■ **Problem description**
State the number of lines in these records holding "study". Say nothing more.

■ **Supplied entries**
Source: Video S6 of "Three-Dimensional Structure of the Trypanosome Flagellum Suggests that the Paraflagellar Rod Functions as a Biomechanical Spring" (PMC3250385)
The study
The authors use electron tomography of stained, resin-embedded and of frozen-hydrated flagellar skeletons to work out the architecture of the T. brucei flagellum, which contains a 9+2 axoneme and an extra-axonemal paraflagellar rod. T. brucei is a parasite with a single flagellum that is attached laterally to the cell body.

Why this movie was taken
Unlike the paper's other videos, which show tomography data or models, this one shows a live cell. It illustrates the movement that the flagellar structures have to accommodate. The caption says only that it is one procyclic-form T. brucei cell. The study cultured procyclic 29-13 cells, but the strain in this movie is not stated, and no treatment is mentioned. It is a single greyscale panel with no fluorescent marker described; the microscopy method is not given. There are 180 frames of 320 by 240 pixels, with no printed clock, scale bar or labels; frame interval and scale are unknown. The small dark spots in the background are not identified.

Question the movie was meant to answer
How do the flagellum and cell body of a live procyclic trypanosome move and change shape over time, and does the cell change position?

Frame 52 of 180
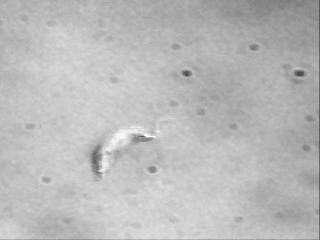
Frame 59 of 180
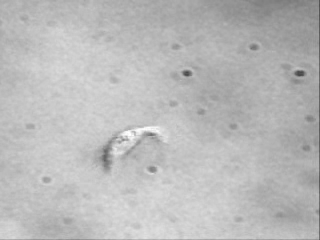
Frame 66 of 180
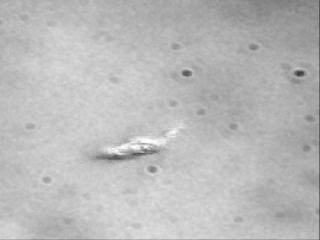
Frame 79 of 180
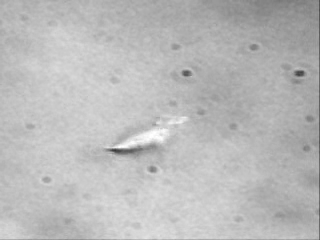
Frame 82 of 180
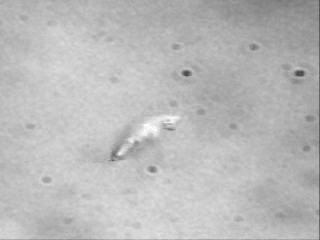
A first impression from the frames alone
The arch and the bow are not mirror images, so rigid rolling alone cannot explain the slow cycle. Seen: in the arched poses (57, 87, 128) the bend is deep, lies around the middle and rear, and leaves the posterior almost perpendicular to the front. In the opposite bow (72, 108, 154) the rear forms a shallow, sharply tapered curve, and strong bending sits mainly toward the anterior. Established geometry: any rigid shape, planar or helical, turned half a turn about an axis lying in the image plane must project as its own mirror image. Inference: the body must change shape during the roll, the roll axis must be tilted to the focal plane, or both. For example, flagellar forces or contact with a nearby surface could flex the body in step with roll phase. The notes treated rolling of a nearly fixed curve as the main cause, and this asymmetry limits that reading.

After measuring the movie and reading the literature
Rolling trypanosome's rear bends more one way
In the one trypanosome filmed, the outline nearly mirrors itself each half roll, but the rear bends about 10 degrees more one way than the other, in four of four slow cycles by the main measurement and three of four by every check; the cause could not be settled from one view.

First, what could not be tested: with one focal plane, one cell, and no scale or clock, the cause of the asymmetry is open. Three-dimensional imaging, a comparison near and far from glass, and clean beat averaging are all missing.

The cell swims flagellum-first while its body passes from a deep arch to a shallow opposite bow and back. The first reader saw that the poses are not mirror images and argued that rigid rolling alone cannot explain them. The geometry is sound: a rigid shape rolling about an axis in the image plane must bend equally far both ways over a full roll, whatever its speed.

The rear does not. It turns +29 to +47 degrees in arches but only -15 to -19 in bows, in four of four cycles. The non-mirror part is 7-16 degrees against a mirror part of 23-31. Turning the frames upside down reverses the sign, and a rendered rigid roller, even with a fast beat, gives about 2 degrees. Some checks weaken it: dropping the blurred frames 120-130 halves the value in cycles 3 and 4, and cycle 1 falls to 2.0 or 0.9 under two other definitions. Three of four cycles survive every check. The front half is near mirror-symmetric in three of four, and the 'almost perpendicular' arch is overstated.

Rolling still explains most of the cycle. Rear sharpness and body texture follow loops of constant sense in four of four cycles, and a rigid untilted curve with free roll phase describes about 91% of heading variance.

On the remainder the evidence is split. Allowing tilt did not improve the fit with slow yaw (5.58 degrees either way), while a constant in-plane bend lowered it to 5.08 and reproduced the unequal turns. That leans towards a small bend held in the laboratory frame, but the gain is slight and uses more parameters. Against it, a fit with free yaw preferred a tilt of -32 degrees, and the rear tip sharpens once per roll rather than twice, as a tilted cell might. Rendered tilts of one sign reproduce the rear asymmetry, but also a front asymmetry that this cell lacks.

The source paper mentions auger-like motion and does not analyse this movie; its five main figures and S1 are structural. Wheeler 2017 (PMC5308837) already describes a rolling helical procyclic body distorted by its flagellum. What is left is a modest rear asymmetry in one cell. The reader's 'shape change, tilt, or both' stands; it should be read as a small correction to mostly rigid-looking rolling.

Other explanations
1. Tilted roll axis with no flexing. Evidence for and against above; three constant- or slow-yaw fits go against it, one free-yaw fit and the focus pattern go for it. About 0.3 as the main cause.
2. Tracing, blur or shading bias. For: values depend on threshold and segment, cycle 1 can fall to 0.9, and removing the blurred frames 120-130 halves cycles 3-4. Against: upside-down frames reverse the sign, and the rendered null stays near 2 deg. Flipping rules out a directional fault in the tracer, not optical shading or blur. About 0.15 as the whole cause.
3. Undersampled flagellar beats. For: length and front angle fluctuate every 2.5-2.9 frames, close to the sampling limit. Against: an added beat of 2.7 frames in the rendered roller gave only 2.2 deg. About 0.05.
4. In-plane bending without rolling. Against: constant-sense loops in 4 of 4 cycles. About 0.05.
5. Reversed-beat tumbling with a locked bend of about 90 deg (PMC6737910). Against: the cell advances flagellum end first (x 90 to 221 px) and the bend reverses repeatedly. About 0.03.

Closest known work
Nearest: PMC5308837 (Wheeler 2017; opened). Procyclic cells rotate while swimming; a fitted model gives a helical effective shape 'distorted by flagellum movement', and the author says the model does not capture all cell movement. Same: rolling non-planar body, continuously deformed. Differs: in the passages read, opposite half-rolls are not compared, and its rotation term is a sinusoid.
PMC6737910 (opened): forward-swimming procyclic cells rotate about the long axis; tumbling cells have a mid-body bend of about 90 deg. Differs: no half-roll symmetry test in the passages read.
PMC3499580 (opened): bloodstream cells rotate along a helical path; 60-degree steps of a reconstructed body match the images well. Differs: stage; no half-turn asymmetry in the passages read.
PMC12136433 (opened): simulated bloodstream cell deformed by its beat. Differs: no half-roll comparison in the passages read.
PMC3116898 (opened): bent against straight cells linked to directionality and possibly stiffness. Differs: no roll-phase analysis in the passages read.
Left as new: only the roughly 10 deg rear asymmetry between half-rolls, in one cell.

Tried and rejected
First tracer cut corners in arches, replaced. First rigid fits were poorly constrained (the -1199 deg tilt is an unused parameter), so bounds and monotonic roll were added. Tilt was then scanned and compared head to head with a constant bend. A fully deforming 3D cell was not fitted: one view cannot separate it from tilt. Interlacing is suspected (row-alternation energy in the cell 2.64, columns 1.31; background 0.58 and 0.51) and was not corrected. My earlier statement that the asymmetry was robust in all cycles is narrowed, because cycle 1 fails two of the added checks.

■ **Output for this exercise**
2